Sermon Bible Commentary
Psalms 90:9
No part of the ancient Scriptures is less obsolete than this Psalm. It is a picture still true to nature. Human life, viewed generally, has not since brightened up into a scene of joy and triumph. The text seems to express both a necessary fact and a censure. The rapid consumption of our years, their speedy passing away, is inevitable. But they may be spent also in a trifling manner, to little valuable purpose, which would complete the disconsolate reflection on them by the addition of guilt and censure.
I. The instruction supplied by all our years has been to little purpose if we are not become fully aware of one plain fact: that which was expressed in our Lord's sentence, "Without Me ye can do nothing;" in other words, that it is only through the medium of God that we can effectually attempt any of the most important things, because we have a nature that is unadapted to them, repugnant to them, revolts from them. Therefore, if during the past year we failed in the essential point of imploring the Divine Spirit to animate us, well might we fail in the rest.

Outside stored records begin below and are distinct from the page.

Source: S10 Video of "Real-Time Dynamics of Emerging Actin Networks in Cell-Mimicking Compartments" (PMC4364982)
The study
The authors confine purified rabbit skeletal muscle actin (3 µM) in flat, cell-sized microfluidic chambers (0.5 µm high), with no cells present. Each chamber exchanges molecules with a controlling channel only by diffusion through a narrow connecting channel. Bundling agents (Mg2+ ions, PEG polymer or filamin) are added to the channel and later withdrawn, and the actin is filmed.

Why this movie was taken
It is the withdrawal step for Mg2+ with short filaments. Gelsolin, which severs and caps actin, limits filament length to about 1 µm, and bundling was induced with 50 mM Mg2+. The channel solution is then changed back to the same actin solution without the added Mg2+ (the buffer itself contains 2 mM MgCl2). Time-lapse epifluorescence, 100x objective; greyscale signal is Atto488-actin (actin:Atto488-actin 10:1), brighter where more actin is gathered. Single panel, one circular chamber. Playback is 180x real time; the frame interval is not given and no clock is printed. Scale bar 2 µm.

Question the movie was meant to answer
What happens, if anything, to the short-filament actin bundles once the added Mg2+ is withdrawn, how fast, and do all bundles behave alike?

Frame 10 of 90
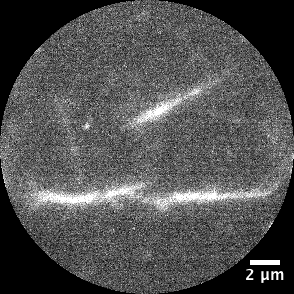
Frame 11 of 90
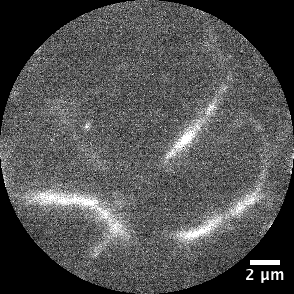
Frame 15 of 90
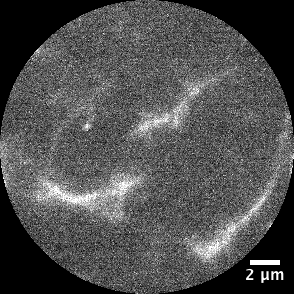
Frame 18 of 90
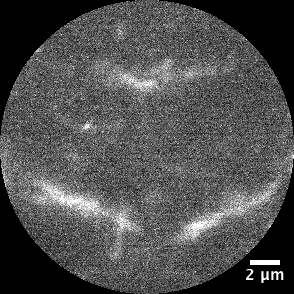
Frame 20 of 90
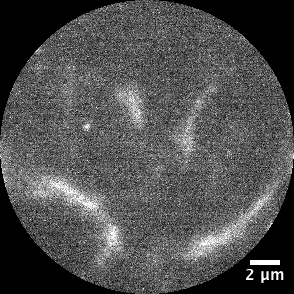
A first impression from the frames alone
A thick bundle becomes floppier than a single actin filament while staying continuous. The left fragment bends sharply over a micrometre or two in frame 11, forms a near right-angle zigzag in frame 28 and a hooked curve in frame 52, then straightens or changes shape without always breaking. A single actin filament has a persistence length of order 10 µm (established), and a coupled bundle should be stiffer. By inference, sliding at overlaps turns the bundle into a chain of short rods with soft joints. This would be a distinct cohesive but shear-soft state between solid bundle and dispersed filaments, perhaps like the fluid-like bundles reported for crosslinked short actin.

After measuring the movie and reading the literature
Loosening actin bundle bends; extreme floppiness unproven
In the one movie of its kind, a straight bundle of short actin filaments bends strongly after magnesium is withdrawn, but its sharpest bends keep nearly the same shape for about a minute, so they cannot show that the bundle is floppier than a single filament.

What holds the bends was not tested, and there is no second movie of short filaments losing Mg2+. All counts below come from one long bundle and its left fragment.

The bundle is a stack of roughly 1 µm filaments held together by Mg2+. After withdrawal it really does bend. It is straight to 5-8° per µm in 4 of 4 early frames and bends 15-27° in 5 of 5 frames from 5 to 9; the fragment reaches about 40°. Simulated straight rods give 6-8°. The bends are not dim gaps, though the corner of frame 11 is partly a fork. The structure also widens from 0.53 to 0.8-1.0 µm.

Face-value correlation lengths fall from about 660 µm to 49, 22 and 7.8 µm. Only the last lies below the textbook value for one filament, near 10 µm, and it comes from frames 21-30. There, one bend recurs in 9 of 9 traced frames and a second in 8 of 9. In frames 22-25 the shape is nearly frozen: 94-95% of the angle variance is static, and neighbouring frames are about 20 s apart. Over all nine frames the share is 69-81%, beyond simulated independent chains (95th percentile 14-25%). A frozen shape does not measure thermal stiffness.

Some results go against freezing. Frames 28 and 29 correlate at 0.24. Frames 27-30 fluctuate with an apparent 17-18 µm, which a 10 µm chain could give, and no long stiff stretch separates the bends. My earlier, larger fluctuation values came partly from an alignment step and are withdrawn. In frames 11-20, where the shape changes freely, 22 µm fits a true value of 10 or 30 µm but not 5. So the bundle is not shown to be softer than one filament, nor is that firmly excluded.

In other movies, long-filament links fall from 84-98 to 25-34 µm during withdrawal, but they are anchored and start bent. During Mg2+ addition, a short-filament bundle bent at one site scores 8.4 µm, so a kink alone can produce such a value.

The best account is loosening plus long-lived bends. The source already reports that Mg2+ loss lowers bundle rigidity in networks, says tension release was not seen in clusters, and prints these frames in Fig 3a. Fig 5d plots only brightness classes. What remains new is a measured softening in one short-filament bundle, well below the roughly 300 µm expected for uncoupled continuous filaments (inferred). Fast imaging of unpinned bundles at fixed Mg2+ would decide.

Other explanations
1. Cohesive shear-soft chain of short rods, softer than one filament (first reader). For: bends are not dimmer; face value 7.8 µm. If nearly all actin sits in the frame-1 bundles, ~30 filaments cross the long bundle (inference, saturated pixels), and uncoupled continuous filaments would give ~300 µm. Against: frozen shape in frames 22-25; frames 11-20 read above simulated 5 µm chains. About 15-20%.
2. Forks or overlapped sub-bundles read as bends. For: forks in frames 11-13, 16-19, 50-52. Against: no visible fork in 27-29. About 50% for frames 11 and 52.
3. Surface pinning. For: centroid steps 0.06-0.34 µm in frames 21-25; a neighbouring piece sits on a fixed bright spot in 23-33. Against: ends move up to 1.3 µm. About 45% as contributor; untested.
4. Slow internal friction holding a soft bundle's shape. Fits freezing and softening together; untested. About 25% as contributor.
5. Buckling by released tension. The authors state this was not seen for clusters. About 10%.
6. Tracing noise. Straight-rod simulations give 6-8°. About 3%.

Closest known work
Nearest: PMC4364982 (source, opened): Mg2+ loss lowers bundle rigidity in long-filament networks. Left as new: measured bending and a recurring bend shape in one short-filament bundle.
PMC4556452 (opened, passages): Mg2+ bundles on pillars; elasticity up 2-10 times on bundling; after rinsing, three clear cases returned to or below the original stiffness, the rest stayed stiffer. Differs: long anchored filaments, no kinks.
PMC5860748 (opened, passages): PEG bundles mostly follow worm-like chain bending; a few soften; inter-filament friction discussed. Differs: intact bundles.
PMC9479110 (opened, passages): short-filament fascin bundles are straighter than long-filament ones. Differs: crosslinker, no withdrawal.
PMC8662701 (not opened): AFM stiffness of actin bundles under ions and crowding.
Liquid-like crosslinked short-actin bundles (Weirich and colleagues) recalled only; two searches did not return them.

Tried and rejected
Correction to the first draft: its 44-84 µm fluctuation values and 83-90% static share used an arc-shift alignment that was not applied to the simulations. With matched treatment the aligned simulations reach 0.80 at most and the unaligned data give 25-30 µm and 0.69-0.81; 'stiffer than a 10 µm chain' is withdrawn.
Thermal reading of 7.8 µm: rejected for frames 22-25, open for 27-30. Bends as dim gaps: rejected. Noise-made bends: rejected. Bleaching or brightness loss: mean 97-106, steady. S4 early links already bend 17-30°/µm near nodes, so S4 is a weak control. Long-bundle simulations kept only 3-15 contours. Endpoints were hand-set. Frame 52 is one contour with a forked end; no stiffness claimed. First tracing script failed and was fixed.

II. Sentiments of a grateful kind should be among the first to arise in every one's meditation on the past year. If we have no right estimate and feeling for the past mercies of God, how are we to receive present and future ones with a right feeling? For future duty we shall want to have motives. Think, if all the force that should be motive could be drawn, in the form of gratitude, from one year's mercies of God and, as it were, converged to a point, what a potent motive that would be! We have to look back over the year to collect this force.
III. Another consideration is that our last year has added to an irrevocable account. It has passed into the record of heaven, into the memory of God.
IV. Our year has been parallel to that of those persons who have made the noblest use of it. Why were the day, the week, the month, of less value in our hands than in theirs?
V. Another reflection may be on our further experience of mortal life and the world. We have seen it, tried it, judged it, thus much longer. Our interest upon it is contracted to so much narrower a breadth. At first we held to life by each year of the whole allotment; but each year withdrawn cut that tie, like the cutting in succession of each of the spreading roots of a tree. There should in spirit and feeling be a degree of detachment in proportion.
VI. The year departed may admonish us of the strange deceptiveness, the stealthiness, of the flight of time. Each period and portion of time should be entered on with emphatically imploring our God to save us from spending it in vain.
J. Foster, Lectures,1st series, p. 292.
References: Psalms 90:9. Preacher's Monthly,vol. vi., p. 354; A. Raleigh, From Dawn to the Perfect Day,p. 379; R. D. B. Rawnsley, Sermons in Country Churches,1st series, p. 299.